El eterno debate entre lo clásico y lo nuevo
En Tantita Tinta siempre nos gusta darles una segunda vuelta a esos títulos que marcaron época. Este 2026 me puse una meta clara: limpiar mi lista de pendientes. Y, aunque parezca mentira, me lancé de lleno a Diablo III: Eternal Collection, un juego que, aunque tiene 14 años de historia a cuestas, me ha dejado lecciones muy valiosas sobre el rumbo de la franquicia.
Muchos se preguntarán: ¿por qué jugar esto ahora, con todo lo que ofrece el cuarto título? La respuesta es sencilla: la curiosidad y la necesidad de entender el contexto. Tras completar Lord of Hatred en Diablo IV, me di cuenta de que para comprender bien el drama detrás de Lilith y el futuro de Santuario, tenía que retroceder. Y déjenme decirles, fue una de las mejores decisiones de mi año.

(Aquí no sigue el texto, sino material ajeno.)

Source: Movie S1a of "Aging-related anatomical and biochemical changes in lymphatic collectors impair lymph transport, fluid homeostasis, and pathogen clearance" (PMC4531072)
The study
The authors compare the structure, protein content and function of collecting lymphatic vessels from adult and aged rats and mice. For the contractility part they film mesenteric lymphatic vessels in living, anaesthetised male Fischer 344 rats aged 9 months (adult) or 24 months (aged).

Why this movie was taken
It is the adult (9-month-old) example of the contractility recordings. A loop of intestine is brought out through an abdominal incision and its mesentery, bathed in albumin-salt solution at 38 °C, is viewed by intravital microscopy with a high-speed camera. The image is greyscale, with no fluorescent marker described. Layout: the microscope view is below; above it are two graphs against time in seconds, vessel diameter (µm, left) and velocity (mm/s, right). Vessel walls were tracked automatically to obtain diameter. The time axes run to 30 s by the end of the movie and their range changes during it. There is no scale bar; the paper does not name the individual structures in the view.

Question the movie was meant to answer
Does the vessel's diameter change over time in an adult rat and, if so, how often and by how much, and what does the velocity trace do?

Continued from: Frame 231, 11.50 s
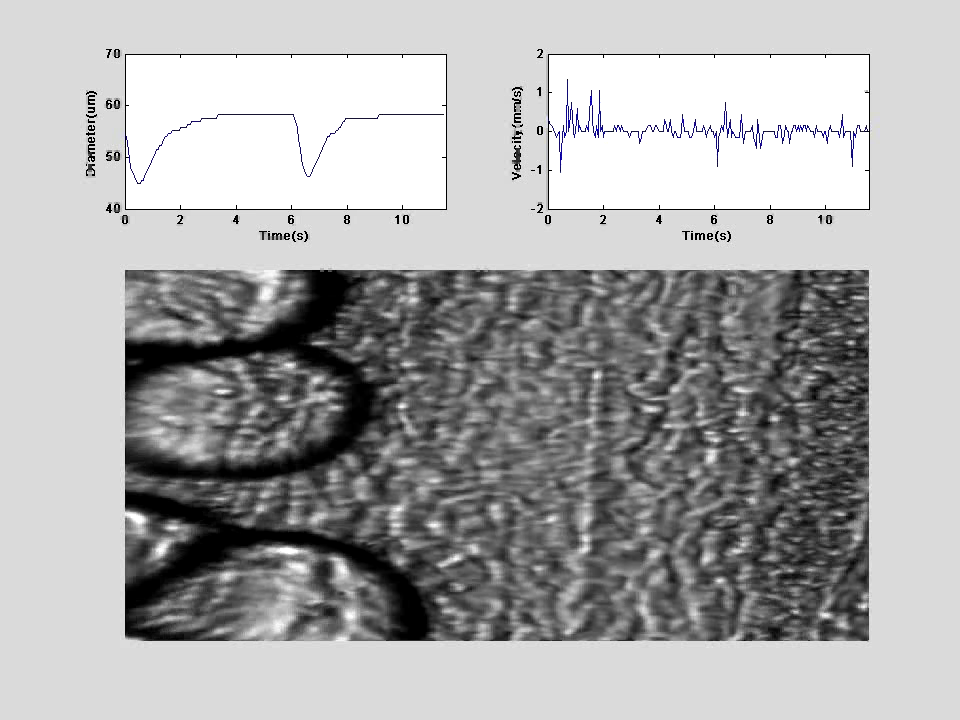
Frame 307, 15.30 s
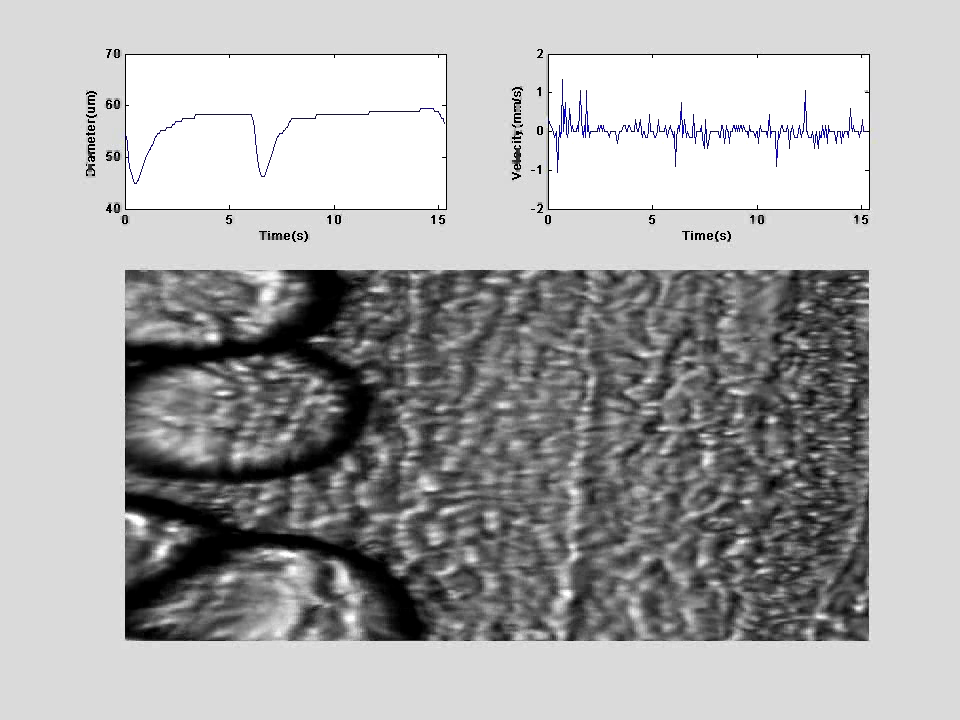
The lymphatic rests full for much longer and then begins its third contraction. Its tracked diameter creeps from 58.5 to about 59.5 µm by 14.1 s, then falls from about 14.8 s to 56 µm, an 11% loss of cross-section if round. The visible walls tell a shorter story: they hold still until about 15.1 s, then narrow their gap by about a tenth by 15.3 s. The trace's slow early decline therefore may come from another part of the tracked length or from tissue motion, rather than from slow shortening here.

The far wall bends inward more toward one end of the visible stretch than the other, and surrounding tissue on both sides is pulled along the vessel toward that leading end, opposite to the pull at the second beat. The contraction may be arriving from the other end this time, or a neighbouring segment may be pulling; conduction in either direction is known in rat mesenteric lymphatics (PMC12148206).

About 9 s separates this onset at the walls from the second, against roughly 6 s before, or about 7 beats per minute. The long rest thus did not come from a poorly filled vessel, and pacemaker timing probably varies for other reasons.

Velocity reaches about +1 mm/s at 12.3 s and +0.6 mm/s at 14.4 s while the walls are steady. No large negative spike accompanies this onset, weakening that link.

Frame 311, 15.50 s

Una inversión que vale cada peso
Conseguir la Eternal Collection —que incluye Reaper of Souls y el paquete del Nigromante— me salió en unos 430 pesos mexicanos gracias a una rebaja en la tienda digital. Fue un movimiento estratégico, especialmente porque mi clase favorita, el Nigromante, me ha dejado un sabor agridulce en la entrega más reciente tras los cambios en sus árboles de habilidades. Regresar a la versión de Diablo III fue como reencontrarme con un viejo amigo que sabe exactamente qué es lo que me gusta.
Completar la campaña me tomó unas 12 o 13 horas. Sí, un ritmo tranquilo, pero necesario para saborear la narrativa. Incluso tuve que subir la dificultad a ‘Tormento’ porque, admitámoslo, matar a Belial en menos de un minuto no tiene gracia. Necesitaba que el juego me exigiera, que me pusiera contra las cuerdas.
¿Qué es lo que realmente hace que el corazón de la saga lata?
Aquí es donde en Tantita Tinta nos ponemos serios. Después de este viaje, mi mente se quedó clavada en las cinemáticas. El enfrentamiento entre Imperius y Diablo, y todo el arco de los Altos Cielos, es sencillamente arte. Es ahí donde entiendo por qué hay sectores de la comunidad que no quieren ver Diablo IV ni en pintura.
La crítica es clara: la esencia de esta saga siempre han sido sus historias épicas y la sensación de estar en una guerra eterna. Siento que Blizzard ha perdido un poco el norte, priorizando temporadas con contenido efímero y una tienda de skins que te cuesta un ojo de la cara, en lugar de profundizar en lo que realmente hace que nos encariñemos con el universo del juego.
- Historia inmersiva: La narrativa de Diablo III se siente con más alma.
- El Nigromante: Sigo prefiriendo la jugabilidad de esta entrega clásica.
- Producción: Las cinemáticas siguen siendo el estándar de oro de la industria.
No me malentiendan, no estoy aquí para lanzar un retroanalisis técnico del endgame. Simplemente quería compartirles esta reflexión: para nosotros en Tantita Tinta, los videojuegos son experiencias, no solo listas de tareas o pases de batalla. Si Blizzard logra reconectar con ese enfoque narrativo que nos voló la cabeza hace más de una década, no solo tendrán mi cartera, tendrán mi alma (y la de muchos otros jugadores) de vuelta.
¿Y ustedes qué opinan? ¿Son de los que defienden a capa y espada lo nuevo o creen que, como yo, nos hemos perdido en el camino de la optimización y las microtransacciones?